Jinekoloji ve üreme bilimleri doçenti ve çalışmanın başyazarı Dr. Heather S. Lipkind, "Hamilelikte hipertansiyonla ilgileniyorum. Ve onunki çok şiddetliydi ve çok sıradışıydı" dedi. Lipkind, kadının plasentasında virüsün vücudunun diğer yerlerinden daha yüksek seviyelerde bulunmasının, histiocytic intervillositis adı verilen nadir bir duruma benzeyen çok spesifik bir patolojiyi tetiklediğini söyledi(Şiddetli olumsuz gebelik sonuçlarıyla ilişkili inflamatuar bir yanıt.). O zamandan beri hamile kadınlarda diğer COVID-19 vakalarında da gözlenmiştir.

35 yaşındaki kadın önceki bir hamileliği sırasında gebelik hipertansiyonu veya yüksek tansiyonu yaşadığı için, bu gebelikte preeklampsi için altta yatan risk faktörleri vardı. Lipkind, hastanın COVID-19 enfeksiyonunun, plasenta iltihabını ve yüksek tansiyonunu hamilelikte çok daha hızlı ve çok daha erken bir zamanda tehlikeli preeklampsiye yönlendirdiğini söyledi.

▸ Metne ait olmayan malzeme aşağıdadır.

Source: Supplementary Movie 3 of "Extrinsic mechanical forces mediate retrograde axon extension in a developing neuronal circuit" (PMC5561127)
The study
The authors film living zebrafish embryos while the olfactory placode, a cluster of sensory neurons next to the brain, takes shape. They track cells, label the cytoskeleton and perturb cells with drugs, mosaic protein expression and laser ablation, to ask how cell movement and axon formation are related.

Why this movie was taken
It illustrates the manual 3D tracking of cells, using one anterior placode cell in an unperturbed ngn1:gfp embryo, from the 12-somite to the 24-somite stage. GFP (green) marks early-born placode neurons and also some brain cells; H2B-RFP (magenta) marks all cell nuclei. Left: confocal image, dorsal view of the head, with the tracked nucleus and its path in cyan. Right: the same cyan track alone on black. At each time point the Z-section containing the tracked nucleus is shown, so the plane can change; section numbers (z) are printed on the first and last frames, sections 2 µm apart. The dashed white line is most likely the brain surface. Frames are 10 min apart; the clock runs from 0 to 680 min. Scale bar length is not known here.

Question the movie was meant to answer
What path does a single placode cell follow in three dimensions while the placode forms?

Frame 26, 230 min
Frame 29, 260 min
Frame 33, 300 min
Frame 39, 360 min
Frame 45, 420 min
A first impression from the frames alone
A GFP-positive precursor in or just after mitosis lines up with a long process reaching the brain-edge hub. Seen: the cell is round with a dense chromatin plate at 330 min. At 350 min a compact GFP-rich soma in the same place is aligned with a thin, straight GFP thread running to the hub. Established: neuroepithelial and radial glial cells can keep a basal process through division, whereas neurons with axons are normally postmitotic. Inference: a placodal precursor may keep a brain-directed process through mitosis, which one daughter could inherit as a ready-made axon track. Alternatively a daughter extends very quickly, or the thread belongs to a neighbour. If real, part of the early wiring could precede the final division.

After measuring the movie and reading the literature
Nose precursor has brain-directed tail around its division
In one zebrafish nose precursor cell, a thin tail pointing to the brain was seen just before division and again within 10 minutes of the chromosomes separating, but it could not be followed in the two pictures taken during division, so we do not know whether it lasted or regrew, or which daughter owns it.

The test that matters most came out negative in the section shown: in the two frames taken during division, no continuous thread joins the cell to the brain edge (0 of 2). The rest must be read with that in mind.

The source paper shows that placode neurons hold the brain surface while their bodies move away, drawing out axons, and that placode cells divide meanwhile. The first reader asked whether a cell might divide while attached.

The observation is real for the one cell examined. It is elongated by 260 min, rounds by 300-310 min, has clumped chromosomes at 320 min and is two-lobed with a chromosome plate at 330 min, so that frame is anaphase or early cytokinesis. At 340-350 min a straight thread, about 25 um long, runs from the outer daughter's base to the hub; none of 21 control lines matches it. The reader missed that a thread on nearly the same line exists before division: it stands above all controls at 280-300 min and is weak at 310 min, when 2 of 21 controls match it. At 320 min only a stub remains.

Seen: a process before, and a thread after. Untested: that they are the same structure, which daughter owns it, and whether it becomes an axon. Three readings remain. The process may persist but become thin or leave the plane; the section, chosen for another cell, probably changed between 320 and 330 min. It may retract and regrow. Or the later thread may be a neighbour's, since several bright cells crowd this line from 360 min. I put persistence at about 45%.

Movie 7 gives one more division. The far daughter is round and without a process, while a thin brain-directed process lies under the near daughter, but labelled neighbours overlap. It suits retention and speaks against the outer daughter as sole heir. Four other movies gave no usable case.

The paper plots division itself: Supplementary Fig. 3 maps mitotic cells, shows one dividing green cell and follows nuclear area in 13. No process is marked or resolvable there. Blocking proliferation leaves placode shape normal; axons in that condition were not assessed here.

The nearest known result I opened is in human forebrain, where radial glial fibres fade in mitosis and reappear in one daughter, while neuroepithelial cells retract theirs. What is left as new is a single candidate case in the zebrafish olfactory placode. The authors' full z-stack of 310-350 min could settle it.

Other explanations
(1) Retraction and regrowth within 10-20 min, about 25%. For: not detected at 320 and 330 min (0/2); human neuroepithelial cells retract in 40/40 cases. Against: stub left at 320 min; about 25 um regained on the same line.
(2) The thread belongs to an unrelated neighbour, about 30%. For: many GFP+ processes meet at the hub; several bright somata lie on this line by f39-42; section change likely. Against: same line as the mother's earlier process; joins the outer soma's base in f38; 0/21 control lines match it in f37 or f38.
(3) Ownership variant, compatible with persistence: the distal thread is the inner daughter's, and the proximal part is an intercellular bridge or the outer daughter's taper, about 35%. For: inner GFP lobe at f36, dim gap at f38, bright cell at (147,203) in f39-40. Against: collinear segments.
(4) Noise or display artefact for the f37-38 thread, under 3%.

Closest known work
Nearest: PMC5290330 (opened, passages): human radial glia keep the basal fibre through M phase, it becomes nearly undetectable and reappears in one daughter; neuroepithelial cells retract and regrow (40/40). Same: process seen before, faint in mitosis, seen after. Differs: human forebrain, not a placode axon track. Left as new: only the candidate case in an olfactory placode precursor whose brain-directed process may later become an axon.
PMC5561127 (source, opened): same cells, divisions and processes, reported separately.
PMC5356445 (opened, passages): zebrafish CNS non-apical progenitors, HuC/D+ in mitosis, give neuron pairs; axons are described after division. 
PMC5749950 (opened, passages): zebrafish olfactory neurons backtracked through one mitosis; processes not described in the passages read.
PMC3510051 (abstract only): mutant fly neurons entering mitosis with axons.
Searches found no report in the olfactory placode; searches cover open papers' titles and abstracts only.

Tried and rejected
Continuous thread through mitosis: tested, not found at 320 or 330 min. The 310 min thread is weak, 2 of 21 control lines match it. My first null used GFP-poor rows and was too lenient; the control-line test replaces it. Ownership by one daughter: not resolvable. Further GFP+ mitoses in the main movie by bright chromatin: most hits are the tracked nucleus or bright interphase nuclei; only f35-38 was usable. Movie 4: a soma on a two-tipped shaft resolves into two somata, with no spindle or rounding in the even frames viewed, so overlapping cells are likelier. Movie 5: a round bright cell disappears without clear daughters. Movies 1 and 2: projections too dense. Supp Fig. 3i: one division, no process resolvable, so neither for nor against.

Lipkind, "Preeklampsi vasküler bir sorundur. Ayrıca COVID-19 ile kalp hastalığı, felç ve nörolojik rahatsızlıklara yol açan birçok vasküler komplikasyon görüyoruz" dedi.  Preeklampsinin tek tedavisi doğumdur. Bu durumda doktorlar, annenin hayatını kurtarmak için bebeği yaşayabilir hale gelmeden önce dünyaya getirmek zorunda kaldı.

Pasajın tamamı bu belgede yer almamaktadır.